When traders use iron condor on CBU
Iron condors on CBU are a delta-neutral premium-collection structure that profits if CBU stock stays inside the inner short strikes; short strikes typically sit near 1 standard deviation from spot.
CBU thesis for this iron condor
The market-implied 1-standard-deviation range for CBU extends from approximately $55.24 on the downside to $68.90 on the upside. A CBU iron condor is a delta-neutral premium-collection structure that pays off when CBU stays inside the inner short strikes through expiration; the wing width should reflect the trader's tolerance for the maximum loss scenario where the underlying breaches an outer strike.
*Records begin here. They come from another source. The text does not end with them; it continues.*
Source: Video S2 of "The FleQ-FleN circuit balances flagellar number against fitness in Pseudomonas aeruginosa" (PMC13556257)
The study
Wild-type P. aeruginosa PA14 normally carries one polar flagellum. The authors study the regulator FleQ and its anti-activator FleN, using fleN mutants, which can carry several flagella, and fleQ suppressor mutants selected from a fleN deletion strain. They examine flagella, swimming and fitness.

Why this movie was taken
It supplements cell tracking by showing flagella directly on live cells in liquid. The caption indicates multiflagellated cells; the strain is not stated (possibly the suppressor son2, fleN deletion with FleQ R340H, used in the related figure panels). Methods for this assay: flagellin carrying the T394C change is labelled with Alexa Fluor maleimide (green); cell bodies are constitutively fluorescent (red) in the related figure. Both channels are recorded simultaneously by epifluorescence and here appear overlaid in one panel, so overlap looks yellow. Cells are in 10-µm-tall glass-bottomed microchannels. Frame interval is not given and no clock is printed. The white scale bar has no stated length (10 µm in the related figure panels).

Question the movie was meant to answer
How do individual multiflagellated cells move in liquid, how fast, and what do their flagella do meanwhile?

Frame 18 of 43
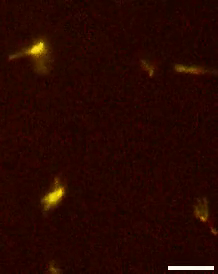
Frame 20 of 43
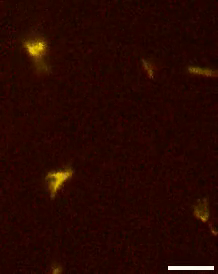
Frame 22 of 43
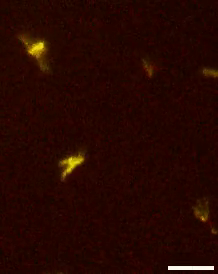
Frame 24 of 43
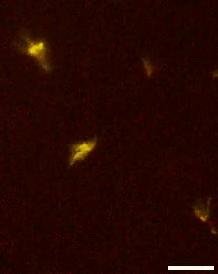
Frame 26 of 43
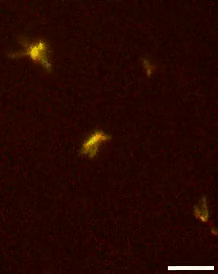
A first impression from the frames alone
Several separate cells shift along the same field axis at similar times, so a changing liquid flow may contribute to the motion. Seen in frames: around 20-29 the swimmer's sideways speed stays near 1.1-1.3 µm per frame while its speed toward the top edge falls from about 1.7 to 1.0. The slim cell's course bends slightly toward the bottom edge, the lower-edge cell slips out of view, and the upper-left cell's strand sweeps downward. After about frame 32 the signs reverse. The swimmer's upward speed rises to about 2.3 µm per frame with little sideways change, the upper-left cell's free end swings upward, and the lower-edge cell (or another) moves up into view. The held spots stay fixed, which argues against stage drift. Inference: a weak, time-varying flow in the microchannel could explain part of the late speed-up and of the pivot, which the notes treat as separate events. The coincidence may be chance, and the cadence change in the swimmer favours an intrinsic motor change instead.

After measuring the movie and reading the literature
No clear sign that flow links cell movements
Several bacteria in this short movie change their motion along the same direction at roughly similar times, but none of the five other objects clearly moves along with the fast cell, so a shared liquid flow is not shown; no freely moving object is in view when that cell speeds up, so a weak flow then cannot be tested.

The test that would settle this cannot be run: after frame 24 no freely drifting object is in view. What can be tested does not show a shared flow: of five other objects, none clearly moves with the fast cell through both of its phases.

The fast cell slows from about 40 to 29 µm/s between frames 21 and 29, then reaches about 55 µm/s by frame 38, while its heading swings from 62° to 31° and back to 59°. The early loss of upward speed is partly a turn; the late gain is a real rise in projected speed.

The slim cell is the only free flow reporter, and it gives one sign in favour of flow. Its tail, unaffected by the image edge, drifts downward faster in frames 20-24 (0.265 µm per frame) than in 16-20 (0.06), as the first reader said. But its body tilts by the same angle, about 10°, so it may simply be swimming where it points. The change is also small beside the fast cell's swing of about 1.5. In earlier frames its velocity does not follow the fast cell, and the same fit finds synthetic shared motion when added.

The upper-left cell is not carried. Between frames 31 and 37 its left part rises about 15 pixels while its right end moves about 1: a pivot. Its velocity resembles the fast cell's most when it leads by 3-4 frames (r=0.80, p=0.017), against 0.47 (p=0.12) at zero lag. Flow should act on both at once (inference).

The fan-shaped cell stays within 0.35 pixels, excluding stage drift. Its free flagella dip by about 1 pixel in frames 21-24, again the predicted direction, but recover by 26-29 and do not track the fast cell (r=0.09, p=0.83). The lower-edge object returns elsewhere with another shape and is almost still from frame 39. The small held cell adds no matching motion.

Why the fast cell speeds up is untested here. The authors say its flagella cohere, and strands look tighter late on. But the measured outline has not narrowed in frames 34-37, when speed is already high, and narrows only in 38-41; brightness falls 41% as well, so focus or dimming confounds it.

The paper describes no flow control for this assay; a P. putida study measured and subtracted flow. Independent motions are the best reading, about 75%; weak flow, about 18%, remains a caveat to the reported speed.

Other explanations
1) Weak flow adding a small part, early (20-24) or late (after 32): about 18%. FOR: slim tail and tuft shift the same way in 20-24; nothing free tests the late phase. AGAINST: slim course fits its own axis; tuft recovers by 26-29, when the swimmer's upward speed is lowest; no late positive sign.
2) Flow causing most of the change: about 3%. Needs a swing near 1.5 µm/frame (30 µm/s); the largest same-sign change in the free cell is about 0.2.
3) Swimmer disturbing neighbours: about 1%; at least 23 µm from the upper-left cell in frames 18-43, which leads.
4) Stage drift: under 1%.
5) Change of depth altering projected speed and focus: a possible contributor to the swimmer's own record (brightness falls), not a shared cause; it overlaps with the main explanation. Other: about 2%.

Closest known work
Nearest opened: PMC13507449, P. putida with labelled flagella in imposed shear flow; flow is measured from nonmotile cells in separate recordings and subtracted. Same imaging idea; there flow is deliberate and measured, here it is only suspected. PMC13556257 (source, opened): same speed-up, attributed to flagella. PMC5711944 (opened): P. putida swims more slowly in wrapped mode (15.5 µm/s) than pushing or pulling, so intrinsic speed change is ordinary; other species. PMC12802323 (opened): flow bends flagella of held P. aeruginosa at 800 /s; shows held flagella can report strong imposed flow. PMC13742569 (abstract only): more flagella help E. coli against imposed flow. Left as new: nothing biological, only the remark that this movie lacks a flow control.

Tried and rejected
My first draft called the slim cell's sideways speed flat and endorsed the authors' bundling cause; the unclipped tail and the shape measurement did not support either, so both were withdrawn. Lag-searched r=0.80 (p=0.017) not taken as shared flow because one cell leads by 0.15-0.2 s and there are only a few slow swings. Slim-swimmer r=-0.76 over frames 1-24 not used as evidence: both series are trends and the track includes overlap and clipped frames. Quadratic fits of slim acceleration (16-22: 0.044±0.017; 17-22: 0.008±0.009 µm/frame²) depend on the window and are inconclusive. Red-excess body tracking too sparse.

Current CBU IV rank near 6.86% sits in the lower third of its 1-year distribution, where IV often re-expands toward the mean; this favors premium-buying structures and disadvantages premium-selling structures on CBU at 38.40%. As a Financial Services name, CBU options can move on sector-level news flow (peer earnings, regulatory updates, industry-specific macro data) in addition to CBU-specific events.
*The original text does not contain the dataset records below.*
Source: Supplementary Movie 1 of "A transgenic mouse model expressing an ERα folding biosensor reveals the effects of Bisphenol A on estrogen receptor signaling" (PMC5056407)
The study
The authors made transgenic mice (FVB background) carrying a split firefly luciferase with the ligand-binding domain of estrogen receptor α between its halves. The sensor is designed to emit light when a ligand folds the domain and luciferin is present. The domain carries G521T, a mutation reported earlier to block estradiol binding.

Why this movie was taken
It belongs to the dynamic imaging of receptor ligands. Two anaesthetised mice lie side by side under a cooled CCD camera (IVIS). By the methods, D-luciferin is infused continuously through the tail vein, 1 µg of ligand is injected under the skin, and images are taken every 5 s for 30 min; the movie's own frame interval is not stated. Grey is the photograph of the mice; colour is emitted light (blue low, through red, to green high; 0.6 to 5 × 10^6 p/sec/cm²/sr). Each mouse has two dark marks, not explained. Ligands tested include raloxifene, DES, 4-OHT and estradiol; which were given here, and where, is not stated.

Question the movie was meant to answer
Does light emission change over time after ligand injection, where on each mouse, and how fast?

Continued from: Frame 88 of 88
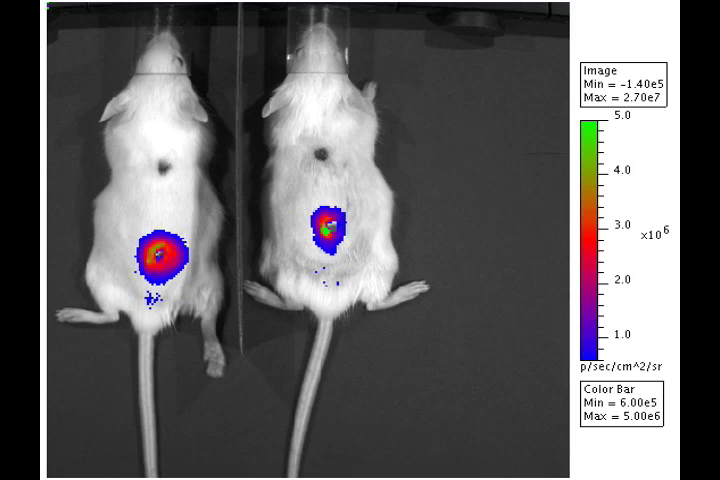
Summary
These mice carry a ready-made sensor: ligand should fold the ERα domain, bring the luciferase halves together and yield light where luciferin, ATP and oxygen are present. Times are in frames; at an unconfirmed 5 s each, the movie would last about 7 min.

Both bodies were dark at frame 1. Tissue beside the right mouse's lower mark emitted by frame 3, reached the scale limit by about frame 17, and in its unclipped surroundings kept rising to a plateau at frames 36–48. The left mouse emitted there from frame 7, reached about 2.5 × 10^6 by frame 25 and levelled off near 5 × 10^6 at frames 52–62. Both then declined slowly. Weaker patches arose on both rumps and thinned, and the left ankle lit early, faded by frame 23 and later only flickered.

Output fell together in both mice at frames 53, 56, 63 and 78, by 22–40% but by the same fraction in each mouse, then recovered almost fully within one or two frames. Altered light collection is likelier than synchronous unfolding, though luciferin interruption remains possible. By frame 88 both lower marks still emitted strongly, but the rumps kept only flecks.

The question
Partly answered. Emission clearly changes over time: it rises around the lower mark on each mouse's back (frames 1, 7, 14, 25), levels off, then falls. Unclipped tissue reaches half its plateau at about frames 14–16 in the right mouse and frame 24 in the left. The right mouse loses close to 30% between frames 47 and 88, the left about 20% between 57 and 88. Both upper marks stay below threshold.

The movie cannot give rates in minutes without a frame interval, and clipping hides the right mouse's true peak. It does not show when or where ligand was injected, or include an identified vehicle control. Ligand-driven folding is therefore likely, but rising luciferin, or better local delivery of it, could contribute.

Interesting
1. Rump tissue loses output relative to the lower mark. Between frames 25 and 47 the right rump patch shrinks by about 30% while unclipped tissue at its mark gains about 15%; by frame 88 both rumps are flecks. The rump may report basal sensor activity or transient ligand. I am fairly sure of the divergence, unsure of its cause. Test: unclipped region measurements, with vehicle and luciferin-only mice.

2. The right mouse responds faster, with a compact crescent, whereas the left builds a broad ring slowly; yet from frame 64 both decline by the same fraction. Different ligands, injection depth or local blood flow could explain the different rises, and a shared luciferin or optical change the matched decline. The pattern is clear, but there is one animal per pattern. Test: swap ligands between mice and repeat, using fluorescently traced injections.

3. Upper marks never emit above 6 × 10^5, despite lying on the same back. They may be vehicle sites, or that skin may have less sensor or luciferin, or the light may be too weak for this scale. In the study's Movies 2 and 3, upper-back sites do emit on displays with lower floors, so upper-back tissue can carry working sensor, though the treatments there are unknown to me. Test: inject ligand and vehicle at swapped sites with a lower display floor, and measure sensor protein in both skin regions.

CBU iron condor positions are structurally neutral / range-bound; the modeled P&L assumes European-style exercise at expiration and ignores early assignment, transaction costs, dividends paid before expiry on the stock leg (when present), and the bid-ask spread on the listed chain. CBU positions also carry Financial Services sector concentration risk; news flow inside the sector (peer earnings, regulatory shifts, supply-chain headlines) can move CBU alongside the broader basket even when CBU-specific fundamentals are unchanged. Short-premium structures like a iron condor on CBU carry tail risk when realized volatility exceeds the implied move; review historical CBU earnings reactions and macro stress periods before sizing. Always rebuild the position from current CBU chain quotes before placing a trade.
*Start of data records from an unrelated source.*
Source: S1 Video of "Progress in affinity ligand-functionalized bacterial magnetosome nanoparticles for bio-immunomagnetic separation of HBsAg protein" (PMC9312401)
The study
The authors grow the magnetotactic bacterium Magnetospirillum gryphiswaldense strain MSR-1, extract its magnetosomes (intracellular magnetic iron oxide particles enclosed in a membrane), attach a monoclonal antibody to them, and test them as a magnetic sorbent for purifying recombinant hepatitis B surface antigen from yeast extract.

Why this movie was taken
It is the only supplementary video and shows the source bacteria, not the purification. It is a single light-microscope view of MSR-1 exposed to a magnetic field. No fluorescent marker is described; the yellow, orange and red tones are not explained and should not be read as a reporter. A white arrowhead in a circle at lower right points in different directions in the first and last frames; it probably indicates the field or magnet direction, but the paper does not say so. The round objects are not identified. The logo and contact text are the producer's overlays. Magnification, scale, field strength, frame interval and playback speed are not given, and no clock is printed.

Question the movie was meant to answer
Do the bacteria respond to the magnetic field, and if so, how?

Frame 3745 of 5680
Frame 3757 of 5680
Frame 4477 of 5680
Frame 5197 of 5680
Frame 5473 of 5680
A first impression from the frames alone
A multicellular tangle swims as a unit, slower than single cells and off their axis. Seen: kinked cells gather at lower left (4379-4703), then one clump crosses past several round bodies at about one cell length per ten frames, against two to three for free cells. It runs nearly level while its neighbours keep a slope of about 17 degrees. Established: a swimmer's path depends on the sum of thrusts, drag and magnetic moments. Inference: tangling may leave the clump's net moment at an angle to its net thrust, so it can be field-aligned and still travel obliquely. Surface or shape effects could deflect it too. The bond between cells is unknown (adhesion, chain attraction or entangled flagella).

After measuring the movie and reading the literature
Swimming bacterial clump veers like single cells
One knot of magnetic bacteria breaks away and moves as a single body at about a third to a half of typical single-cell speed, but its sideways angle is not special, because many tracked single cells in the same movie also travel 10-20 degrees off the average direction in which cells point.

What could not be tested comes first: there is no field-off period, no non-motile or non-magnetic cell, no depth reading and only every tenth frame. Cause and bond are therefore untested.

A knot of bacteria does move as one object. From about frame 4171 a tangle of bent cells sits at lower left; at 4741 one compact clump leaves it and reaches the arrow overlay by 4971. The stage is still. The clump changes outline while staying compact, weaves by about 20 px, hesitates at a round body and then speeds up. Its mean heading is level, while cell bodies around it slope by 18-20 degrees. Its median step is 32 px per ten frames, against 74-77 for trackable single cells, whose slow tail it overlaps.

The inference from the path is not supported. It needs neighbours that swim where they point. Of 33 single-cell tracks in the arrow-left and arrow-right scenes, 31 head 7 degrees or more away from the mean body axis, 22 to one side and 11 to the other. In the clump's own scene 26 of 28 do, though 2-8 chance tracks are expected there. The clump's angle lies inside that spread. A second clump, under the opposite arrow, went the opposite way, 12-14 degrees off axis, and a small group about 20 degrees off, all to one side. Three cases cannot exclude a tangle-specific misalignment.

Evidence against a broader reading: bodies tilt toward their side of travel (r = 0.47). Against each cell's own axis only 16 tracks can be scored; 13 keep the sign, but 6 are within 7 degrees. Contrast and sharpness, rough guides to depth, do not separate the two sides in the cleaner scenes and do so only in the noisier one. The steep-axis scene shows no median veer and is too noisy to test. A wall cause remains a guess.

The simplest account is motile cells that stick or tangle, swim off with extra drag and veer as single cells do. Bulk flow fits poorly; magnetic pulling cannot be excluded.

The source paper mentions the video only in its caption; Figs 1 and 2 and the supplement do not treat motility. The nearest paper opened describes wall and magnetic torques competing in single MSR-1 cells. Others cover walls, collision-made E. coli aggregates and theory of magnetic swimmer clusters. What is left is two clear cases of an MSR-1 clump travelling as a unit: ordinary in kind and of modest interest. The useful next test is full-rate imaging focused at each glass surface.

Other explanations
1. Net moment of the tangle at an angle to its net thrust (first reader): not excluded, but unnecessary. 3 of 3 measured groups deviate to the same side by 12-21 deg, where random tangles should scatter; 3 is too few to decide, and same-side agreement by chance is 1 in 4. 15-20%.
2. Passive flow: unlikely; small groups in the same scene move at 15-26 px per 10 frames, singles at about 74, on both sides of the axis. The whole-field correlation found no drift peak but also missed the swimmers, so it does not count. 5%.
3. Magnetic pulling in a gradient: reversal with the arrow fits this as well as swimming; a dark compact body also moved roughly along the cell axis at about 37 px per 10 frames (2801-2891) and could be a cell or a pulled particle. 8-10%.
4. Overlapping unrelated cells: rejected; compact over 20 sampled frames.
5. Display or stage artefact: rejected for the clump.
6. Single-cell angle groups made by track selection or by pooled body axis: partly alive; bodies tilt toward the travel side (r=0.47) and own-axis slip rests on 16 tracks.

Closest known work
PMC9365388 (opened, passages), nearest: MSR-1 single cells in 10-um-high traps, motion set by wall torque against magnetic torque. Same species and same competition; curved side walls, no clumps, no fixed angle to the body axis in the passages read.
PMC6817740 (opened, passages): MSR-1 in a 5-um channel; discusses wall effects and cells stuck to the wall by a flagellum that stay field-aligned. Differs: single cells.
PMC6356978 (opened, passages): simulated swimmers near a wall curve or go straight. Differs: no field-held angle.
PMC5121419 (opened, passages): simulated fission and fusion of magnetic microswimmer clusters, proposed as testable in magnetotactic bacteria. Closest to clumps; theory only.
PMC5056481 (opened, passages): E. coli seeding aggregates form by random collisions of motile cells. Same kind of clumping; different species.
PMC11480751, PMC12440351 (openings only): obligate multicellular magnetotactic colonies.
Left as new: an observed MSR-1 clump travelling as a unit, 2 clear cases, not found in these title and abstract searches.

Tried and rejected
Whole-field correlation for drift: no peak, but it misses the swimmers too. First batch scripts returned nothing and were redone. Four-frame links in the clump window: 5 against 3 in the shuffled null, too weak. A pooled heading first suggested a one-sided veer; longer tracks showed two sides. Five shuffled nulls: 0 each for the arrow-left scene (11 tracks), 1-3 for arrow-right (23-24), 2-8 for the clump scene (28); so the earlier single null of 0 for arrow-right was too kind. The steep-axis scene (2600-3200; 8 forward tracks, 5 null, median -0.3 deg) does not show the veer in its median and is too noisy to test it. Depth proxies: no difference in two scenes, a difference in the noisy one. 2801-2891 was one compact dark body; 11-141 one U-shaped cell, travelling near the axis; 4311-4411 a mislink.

Frequently asked questions
- What is a iron condor on CBU?
- A iron condor on CBU is the iron condor strategy applied to CBU (stock). The strategy is structurally neutral / range-bound: An iron condor sells a call spread and a put spread at strikes outside spot, collecting net premium that is kept if the underlying stays inside the inner short strikes. With CBU stock trading near $62.07, the strikes shown on this page are snapped to the nearest listed CBU chain strike and the premiums come straight from the end-of-day bid/ask midpoint.
- How are CBU iron condor max profit and max loss calculated?
- Max profit equals the net credit times 100 inside the inner strikes; max loss equals wing width minus credit times 100. Two breakevens at inner strikes plus and minus the credit. For the CBU iron condor priced from the end-of-day chain at a 30-day expiry (ATM IV 38.40%), the computed maximum profit is unbounded per contract and the computed maximum loss is unbounded per contract. Live intraday quotes will differ as the chain moves through the trading session.
- What is the breakeven for a CBU iron condor?
- The breakeven for the CBU iron condor priced on this page is no defined breakeven on the modeled curve at expiration, derived from end-of-day chain premiums. Breakeven is the underlying price at which the strategy's P&L crosses zero ignoring transaction costs and assignment risk. The current CBU market-implied 1-standard-deviation expected move is approximately 11.01%; if the move sits well outside the breakeven distance, the structure's risk-reward becomes correspondingly tighter.
- When should you consider a iron condor on CBU?
- Iron condors on CBU are a delta-neutral premium-collection structure that profits if CBU stock stays inside the inner short strikes; short strikes typically sit near 1 standard deviation from spot.
- How does current CBU implied volatility affect this iron condor?
- CBU ATM IV is at 38.40% with IV rank near 6.86%, which is on the low end of its 1-year range. Premium-buying structures (long call, long put, debit spreads) are relatively cheap in this regime; premium-selling structures collect less credit per unit risk.